Stock Gold Dubai jewellery
File photo: buying gold jewellery in Dubai. Bullion is benefiting from the dollar's weakness coupled with continued risk hedging Image Credit: Antonin Kelian Kallouche/Gulf News

Gold is rebounding, with Comex futures climbing back to $2,000 an ounce, as the dollar extended its slump and investors bet US interest rates would stay lower for longer.

The dollar dropped to the lowest in over two years, fueling a broad advance in commodities. Spot gold gained more than 3% over the past three sessions, following its first monthly loss since March, as the Federal Reserve's new approach on inflation added support. That came after a slowdown in buying from bullion-backed exchange-traded funds raised concern that a key driver of the metal's record rally may be losing momentum.

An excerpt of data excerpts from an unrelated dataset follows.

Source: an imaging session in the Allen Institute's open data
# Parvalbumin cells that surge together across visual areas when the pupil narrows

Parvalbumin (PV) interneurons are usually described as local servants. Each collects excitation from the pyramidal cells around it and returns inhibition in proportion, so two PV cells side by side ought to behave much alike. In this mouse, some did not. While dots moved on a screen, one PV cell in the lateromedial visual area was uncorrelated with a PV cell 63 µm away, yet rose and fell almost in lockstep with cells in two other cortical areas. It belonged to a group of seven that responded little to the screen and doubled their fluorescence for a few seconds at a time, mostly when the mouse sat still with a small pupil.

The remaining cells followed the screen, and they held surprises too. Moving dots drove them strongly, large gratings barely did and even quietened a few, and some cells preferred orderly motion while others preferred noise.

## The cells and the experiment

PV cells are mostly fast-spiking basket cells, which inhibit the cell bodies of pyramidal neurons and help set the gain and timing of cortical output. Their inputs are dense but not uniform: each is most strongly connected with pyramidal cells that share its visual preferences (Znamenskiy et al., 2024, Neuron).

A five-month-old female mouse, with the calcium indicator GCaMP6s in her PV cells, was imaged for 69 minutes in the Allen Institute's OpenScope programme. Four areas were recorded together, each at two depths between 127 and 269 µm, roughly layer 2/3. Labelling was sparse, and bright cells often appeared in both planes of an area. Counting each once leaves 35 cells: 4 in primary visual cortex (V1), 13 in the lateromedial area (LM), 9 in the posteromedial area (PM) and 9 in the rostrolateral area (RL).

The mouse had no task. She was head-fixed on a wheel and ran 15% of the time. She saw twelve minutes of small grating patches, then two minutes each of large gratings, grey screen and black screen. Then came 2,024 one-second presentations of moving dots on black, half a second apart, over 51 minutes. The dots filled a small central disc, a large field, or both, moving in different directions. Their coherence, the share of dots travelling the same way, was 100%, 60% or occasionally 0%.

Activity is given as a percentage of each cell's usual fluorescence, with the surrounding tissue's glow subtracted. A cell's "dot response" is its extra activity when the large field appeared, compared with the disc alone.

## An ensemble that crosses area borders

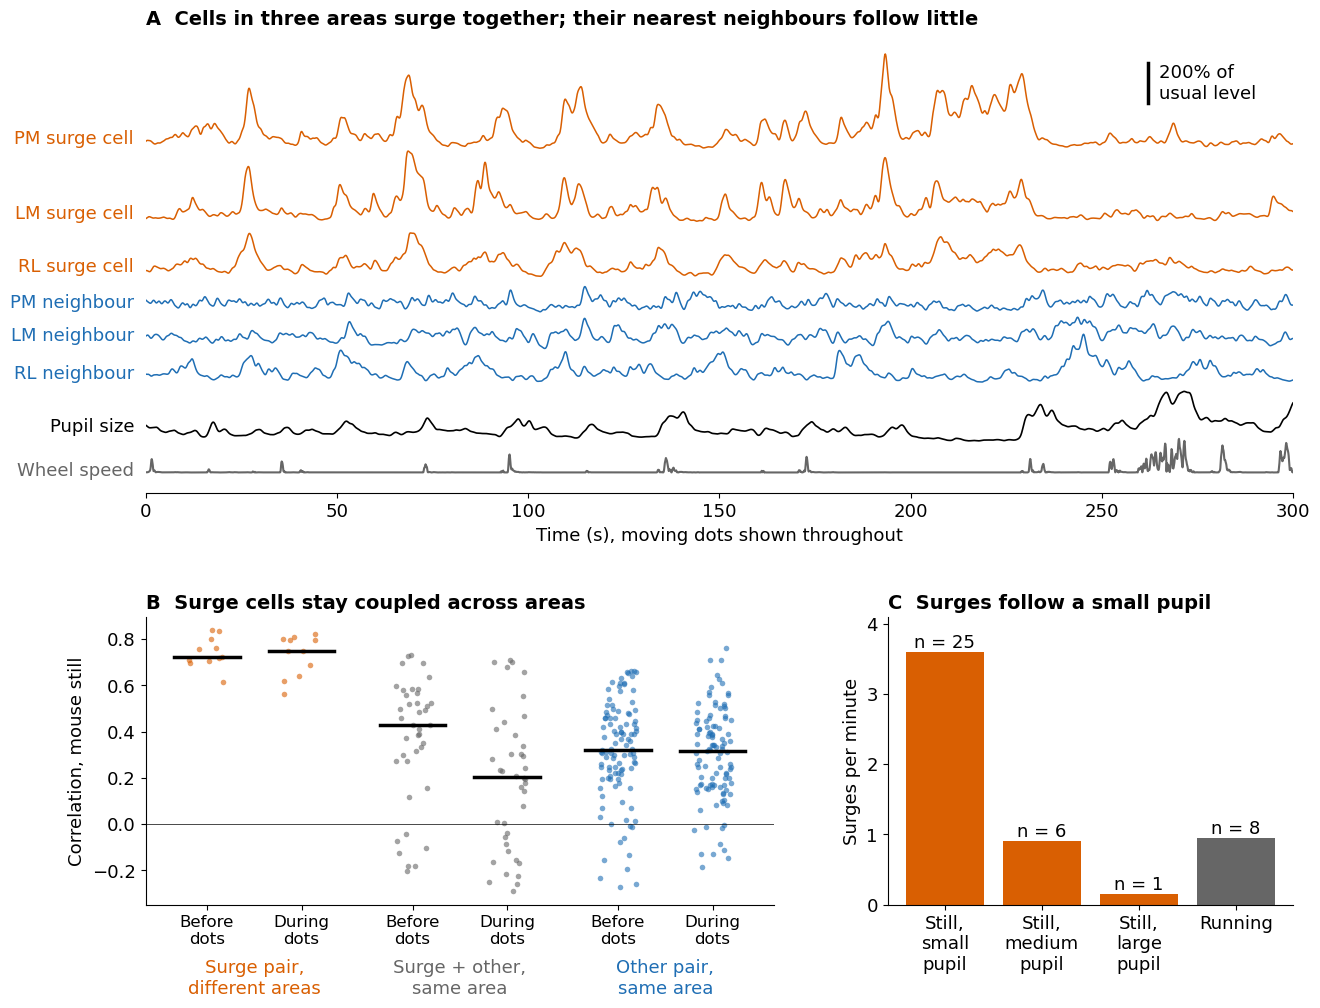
**1. Seven cells in three areas act as one.** Five cells in PM, one in LM and one in RL formed a tightly correlated group before any dots were shown, and they stayed together through the dot period. With the mouse still, members in different areas had a median correlation of 0.75, as high as members in the same area (0.77). Their correlation with other PV cells in their own area was 0.43 before the dots and only 0.20 during them (panel B). The three surge cells in panel A each had a neighbour 55 to 65 µm away, with which they correlated at −0.26, 0.00 and 0.19 during the dots. The LM and RL pairs had correlated at about 0.5 beforehand, so much of their independence probably comes from the dots.

The group produced 81 surges. A typical one reached 99% above the usual level and lasted 5 seconds at half height. Surges occurred during patches, gratings, grey screen, black screen and dots, so they need no particular stimulus. No area clearly led: fast fluctuations in PM, LM and RL lined up to within 60 ms, less than one imaging frame.

Movement of the brain is an unlikely cause. Surge cells rose by 59 to 182% at the peak of these events, while small bright specks in the tissue, which should be sensitive to focus, typically changed by 3%. The group's correlations were the same with or without subtracting the surrounding glow.

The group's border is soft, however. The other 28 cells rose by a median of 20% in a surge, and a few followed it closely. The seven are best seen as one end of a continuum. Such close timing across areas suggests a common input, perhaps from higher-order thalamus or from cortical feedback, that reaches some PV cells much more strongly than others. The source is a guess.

Bullion is benefiting from the dollar's weakness coupled with continued risk hedging, and a breach of the $2,000 mark will "fan the flames of interest," said Rhona O'Connell, head of market analysis for EMEA and Asia regions at StoneX Group Inc. "For the longer term, the persistent risks to the economic and financial environment, along with excess liquidity in the system, will underpin professional investment as cash looks for a home."

Also see

Comex gold futures for December delivery touched $2,001.20 an ounce, the highest since Aug. 19. Spot gold rose 1.1% to $1,989.68 an ounce at 12:51 p.m. in London. The Bloomberg Dollar Spot Index fell 0.4% to the lowest since May 2018.

Bullion has soared more than 30% this year, and hit the highest ever in early August amid massive stimulus aimed at reviving economies hit by the coronavirus pandemic. The metal's rally took a breather after an uptick in real rates and as investors booked profits, switching to riskier assets amid hopes for a coronavirus vaccine.

Investors are watching the race to produce a Covid-19 vaccine, with AstraZeneca Plc starting a large-scale human trial of its inoculation in the U.S. Adding to risk-on sentiment, a private gauge of China's factory activity grew at the fastest pace in August since 2011.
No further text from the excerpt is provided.